When her marriage ended, she sought out the Bay Area’s kink and Satanist communities in tandem. “My first Black Mass was at this dungeon I’d been to before for a kink party, so immediately I felt really comfortable,” she recalls. “The truth is, only certain spaces will take us… ‘Us’ meaning Satanists or kinksters.”
Despite the easy but still-sometimes-tenuous access allowed by Hellcat’s San Francisco base, her at-home, sexual-spiritual practice has flourished.
“I have a soundscape of cave ambience, [one of] hellscape screams – just all sorts of fun,” she says of her audio-porn set-up. One narration features Hellcat, an ex-Southern Baptist in real life, as a religious figure face-fucking a neophyte.

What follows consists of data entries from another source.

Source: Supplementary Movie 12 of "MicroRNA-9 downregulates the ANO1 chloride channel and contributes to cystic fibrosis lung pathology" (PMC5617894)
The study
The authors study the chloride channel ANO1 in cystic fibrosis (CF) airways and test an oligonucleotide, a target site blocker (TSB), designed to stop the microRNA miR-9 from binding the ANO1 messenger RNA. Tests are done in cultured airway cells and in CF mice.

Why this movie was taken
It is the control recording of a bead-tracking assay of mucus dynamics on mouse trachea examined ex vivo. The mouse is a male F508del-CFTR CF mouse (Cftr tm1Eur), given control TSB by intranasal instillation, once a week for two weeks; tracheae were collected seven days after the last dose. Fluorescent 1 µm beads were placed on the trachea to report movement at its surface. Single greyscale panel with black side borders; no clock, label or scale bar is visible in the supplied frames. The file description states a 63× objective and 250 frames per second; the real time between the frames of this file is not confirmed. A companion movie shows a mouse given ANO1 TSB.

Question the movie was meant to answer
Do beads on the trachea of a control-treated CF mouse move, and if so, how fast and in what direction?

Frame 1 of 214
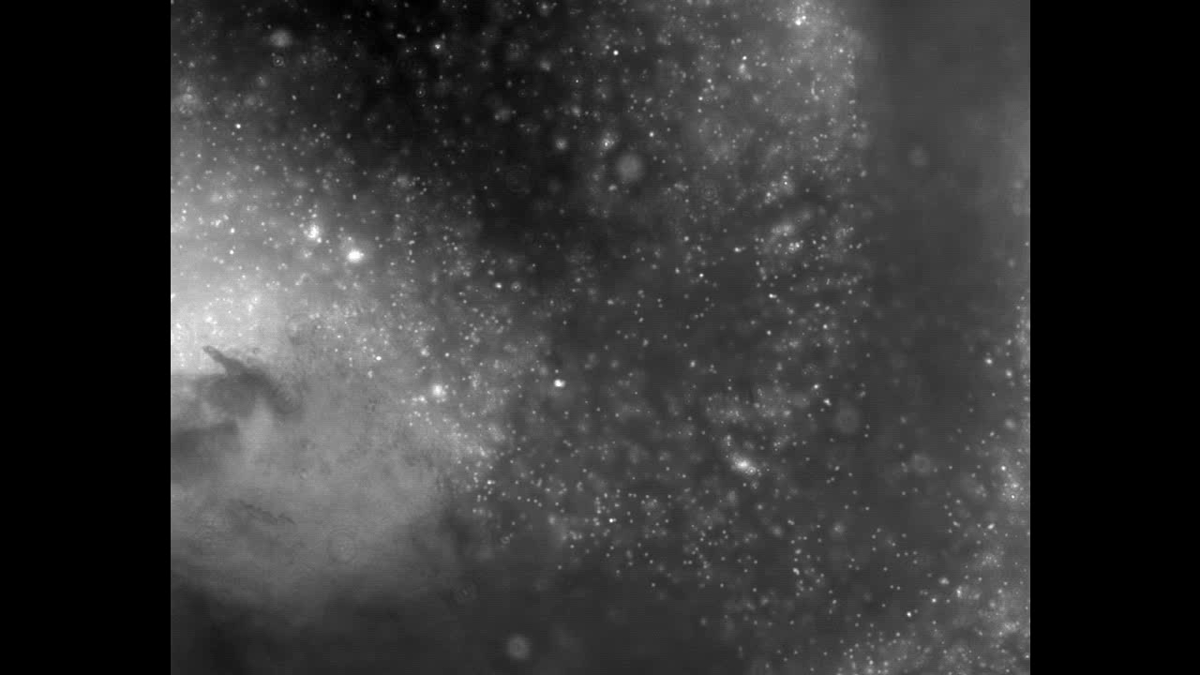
The tissue is the inner surface of a trachea from a CF mouse, where ciliated cells normally beat in coordinated waves and sweep mucus toward the larynx. That transport needs a hydrated surface: chloride leaves the epithelial cells through CFTR and the calcium-activated channel ANO1, and water follows, keeping the layer around the cilia fluid and the mucus loose enough to move. F508del-CFTR misfolds and largely fails to reach the apical membrane, so ANO1 is a possible alternative route. The control TSB should leave miR-9 free to bind ANO1 mRNA and restrain its expression, so this recording is the baseline for the treated mouse.

Neither cilia nor mucus is resolved here; the 1 µm beads stand in for them. Most beads lie singly, as sharp points, while a few bright clumps may be beads stuck together or caught in mucus. Blurred discs and rings are beads at other depths, so the beads span uneven tissue or a thick liquid layer, and the bead-poor areas need not lack mucus. The dark, irregular structure at one edge is probably a tissue fold or debris. Beads show no streaking, but one short exposure cannot tell stalled from moving mucus; that depends on whether beads and clumps change position in later frames.

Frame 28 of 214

In another she’s Cerberus, the Hound of Hell, at one point verbally sodomising the listener with a knotted butt plug.
Hellcat’s multi-hyphenate, queer-Satanist side-hustle may disturb the 28 per cent of Gen‑X adults and 32 per cent of Baby Boomer adults who believe there is a hell. But as far as Hellcat is concerned, her reality is just as “real” as theirs.
“What I love about Satanism, and kink to an extent, is that they enable you to take the concept of ritual and use it to ground yourself,” she concludes. “To connect yourself to others, to have a palpable line of communication. It’s just such an enveloping feeling… And it feels very real.”
The world of Satanic thirst traps, then, is as fiery and fired-up as Old Nick’s supposed dwelling – and, given the boundless reach of online worship, kink and perversion, possibly as eternal. But let’s not forget: the Devil was always all about temptation. What if all this is the infernal work of the Dark Lord himself, working to corrupt humanity through our basest desires… for red-hot dick pics? Now that would be hellish.